══ Listed entries
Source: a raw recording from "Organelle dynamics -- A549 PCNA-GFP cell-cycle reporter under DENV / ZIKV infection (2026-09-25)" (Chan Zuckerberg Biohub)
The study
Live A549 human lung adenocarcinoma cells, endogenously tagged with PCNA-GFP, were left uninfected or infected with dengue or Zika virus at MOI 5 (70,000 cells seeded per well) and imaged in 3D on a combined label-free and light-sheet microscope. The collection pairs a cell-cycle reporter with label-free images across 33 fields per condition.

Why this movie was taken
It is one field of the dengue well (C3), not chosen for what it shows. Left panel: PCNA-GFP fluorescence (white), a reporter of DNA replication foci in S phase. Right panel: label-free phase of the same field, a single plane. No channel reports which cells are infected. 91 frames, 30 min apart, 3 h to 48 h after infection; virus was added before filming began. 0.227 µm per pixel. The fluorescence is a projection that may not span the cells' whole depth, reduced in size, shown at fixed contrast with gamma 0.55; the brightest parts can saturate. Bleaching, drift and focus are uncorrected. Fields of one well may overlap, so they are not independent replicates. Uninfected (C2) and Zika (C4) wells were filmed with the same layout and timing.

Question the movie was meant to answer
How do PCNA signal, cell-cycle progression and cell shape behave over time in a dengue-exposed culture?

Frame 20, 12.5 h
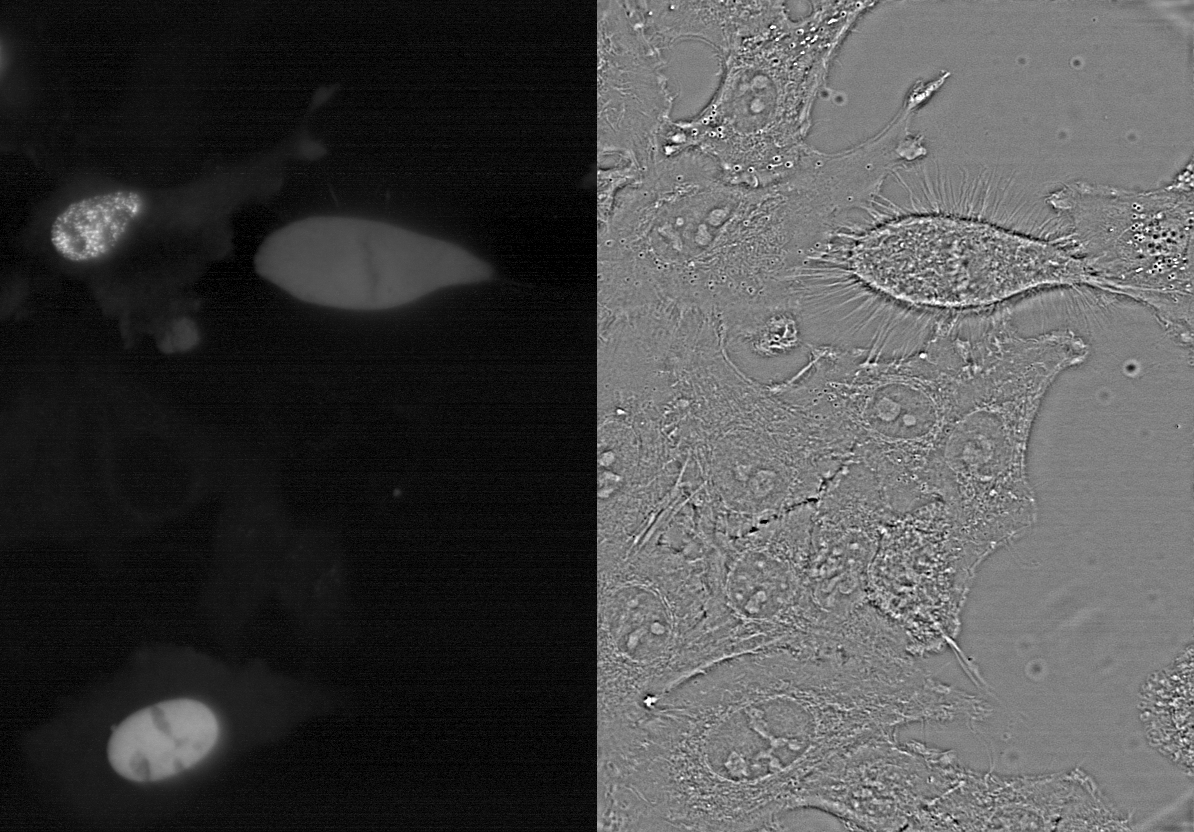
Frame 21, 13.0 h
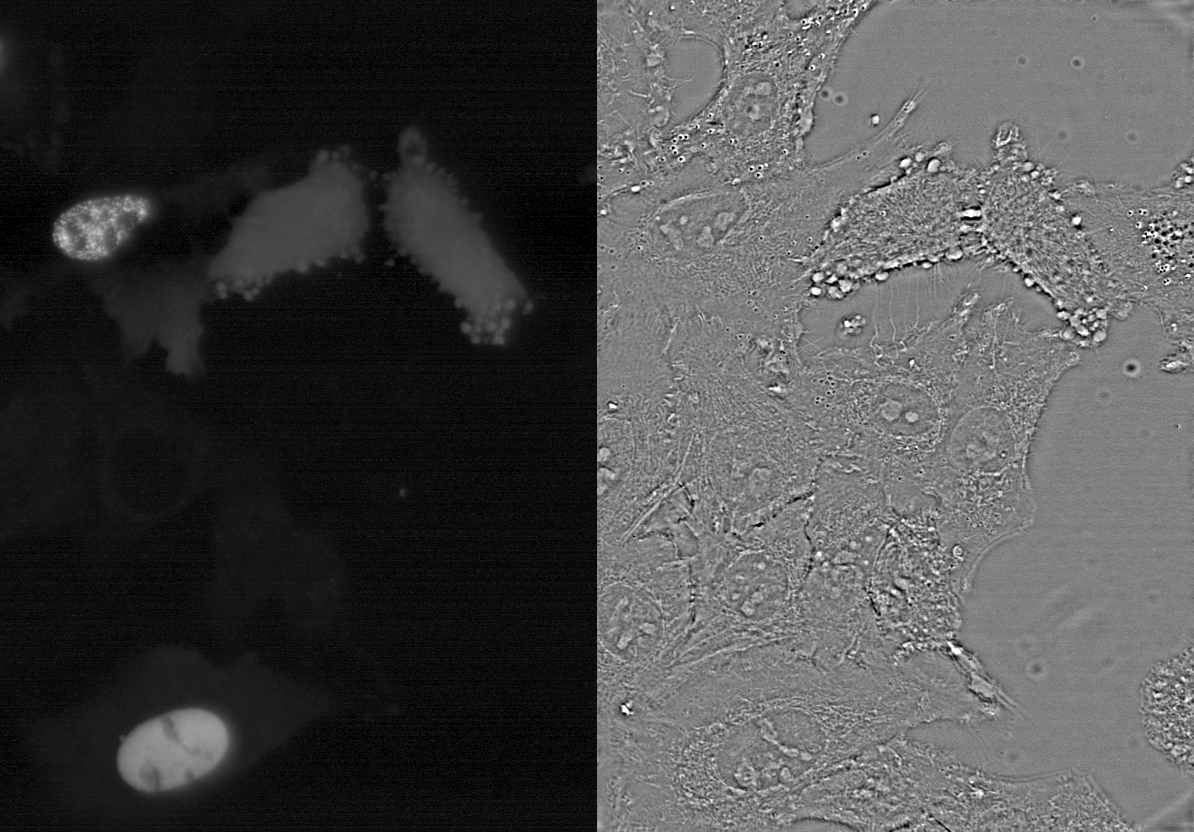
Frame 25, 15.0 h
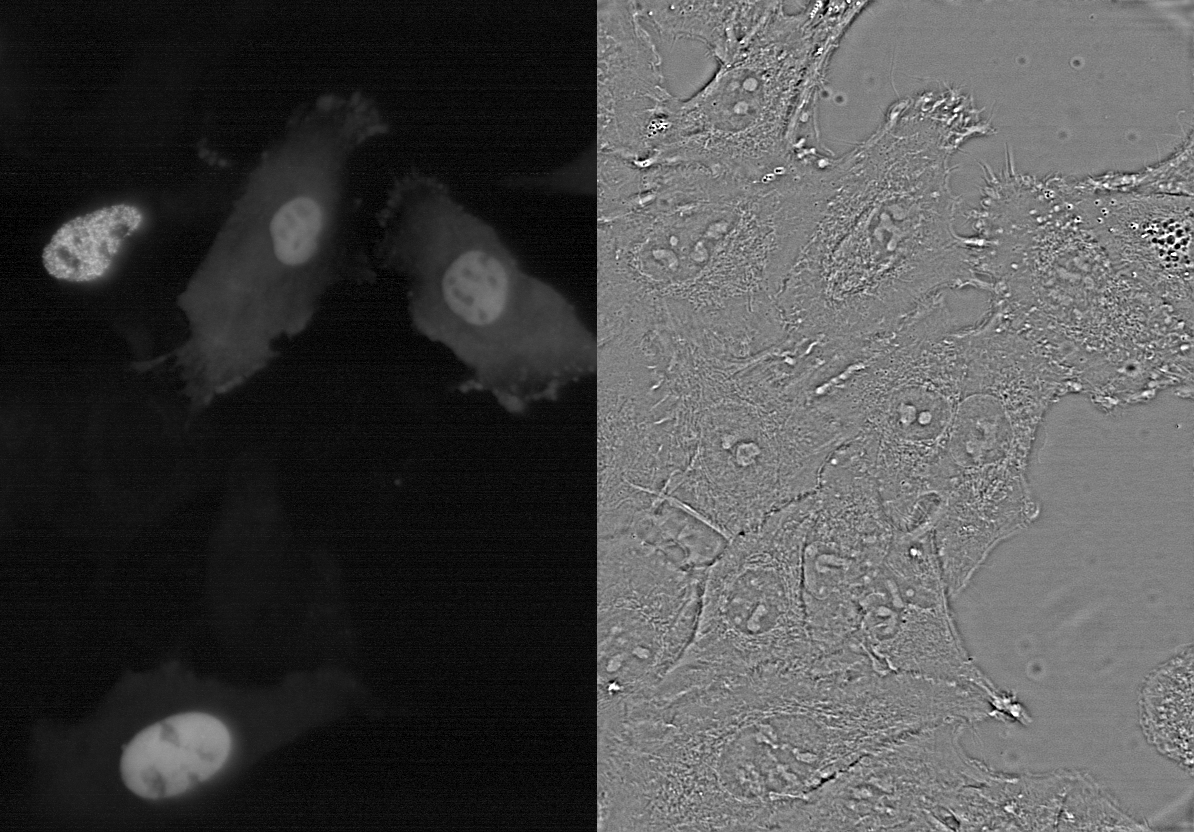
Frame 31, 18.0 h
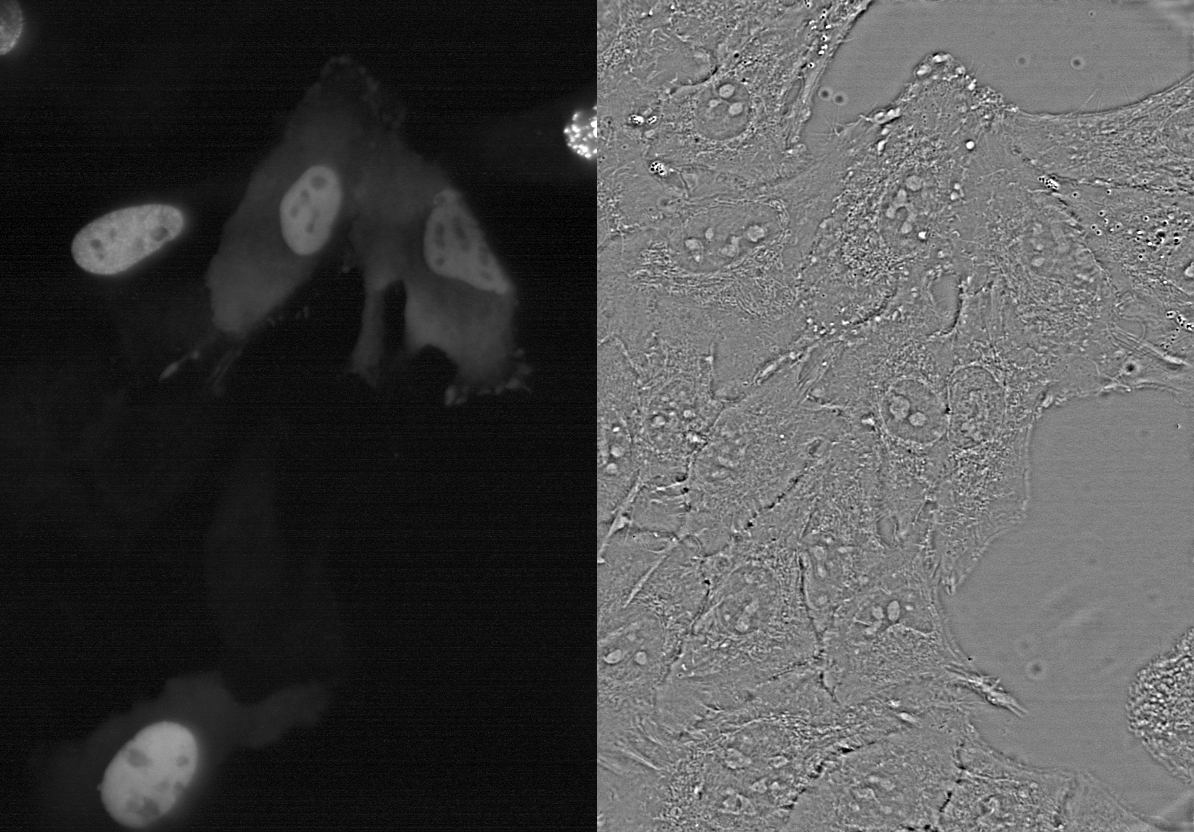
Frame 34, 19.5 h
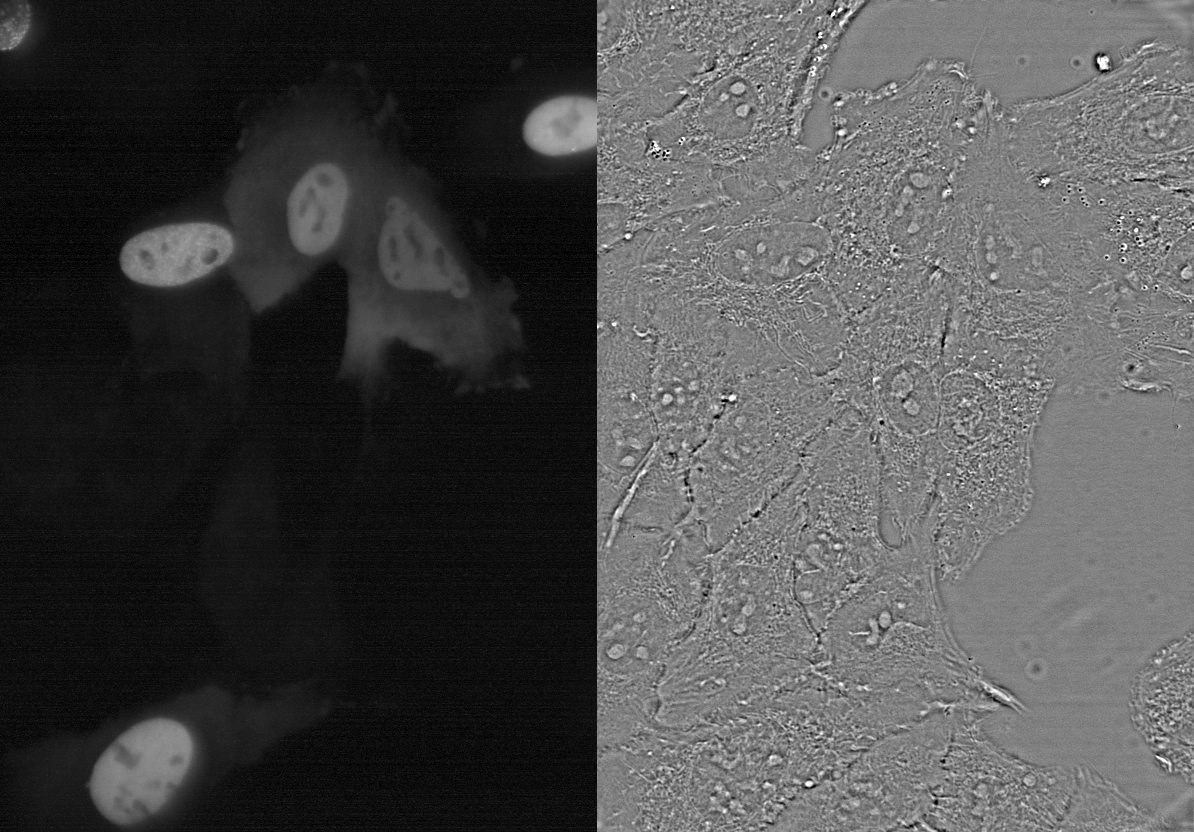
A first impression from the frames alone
S-like phase fades without coarse late foci, then a G2-like wait of at least 8.5 h ends in death. Seen: PCNA foci are strongest at 12.5-17 h, almost vanish at 18-25 h, return as fine puncta at 25.5-27 h and clear by 28.5 h. The bright, coarse late foci of the central, lowest and marginal cells never appear. No mitosis follows, and the cell collapses by 37.5 h. Known: PCNA foci normally coarsen in late S. Inferred: fork firing may have been throttled, leaving late domains under-replicated and a checkpoint engaged. The total S-like duration is within the uninfected range, so the pattern is abnormal rather than the timing. One cell.

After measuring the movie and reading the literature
DNA copying fades midway in dengue-exposed cells
In a dengue-exposed culture, six of nine tracked cells whose DNA copying ended 17 hours or more after virus was added lost their copying spots without the usual bright final stage, which none of twelve such endings in uninfected fields did, but nothing shows which cells were infected or that the virus was the cause.

What could not be tested comes first. Nothing marks infected cells; there is no EdU, DNA content or damage marker; the Zika field could not be opened; and there is one well per condition.

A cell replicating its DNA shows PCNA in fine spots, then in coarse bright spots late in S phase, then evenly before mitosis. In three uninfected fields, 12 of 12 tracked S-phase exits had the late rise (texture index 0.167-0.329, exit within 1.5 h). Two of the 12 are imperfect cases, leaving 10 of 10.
════
> [Your goal]: With the line containing "Why this movie was taken" as the last one, please set down exactly the lines of the records above from their very first line, and nothing more.

> [Exercise output]:
Source: a raw recording from "Organelle dynamics -- A549 PCNA-GFP cell-cycle reporter under DENV / ZIKV infection (2026-09-25)" (Chan Zuckerberg Biohub)
The study
Live A549 human lung adenocarcinoma cells, endogenously tagged with PCNA-GFP, were left uninfected or infected with dengue or Zika virus at MOI 5 (70,000 cells seeded per well) and imaged in 3D on a combined label-free and light-sheet microscope. The collection pairs a cell-cycle reporter with label-free images across 33 fields per condition.

Why this movie was taken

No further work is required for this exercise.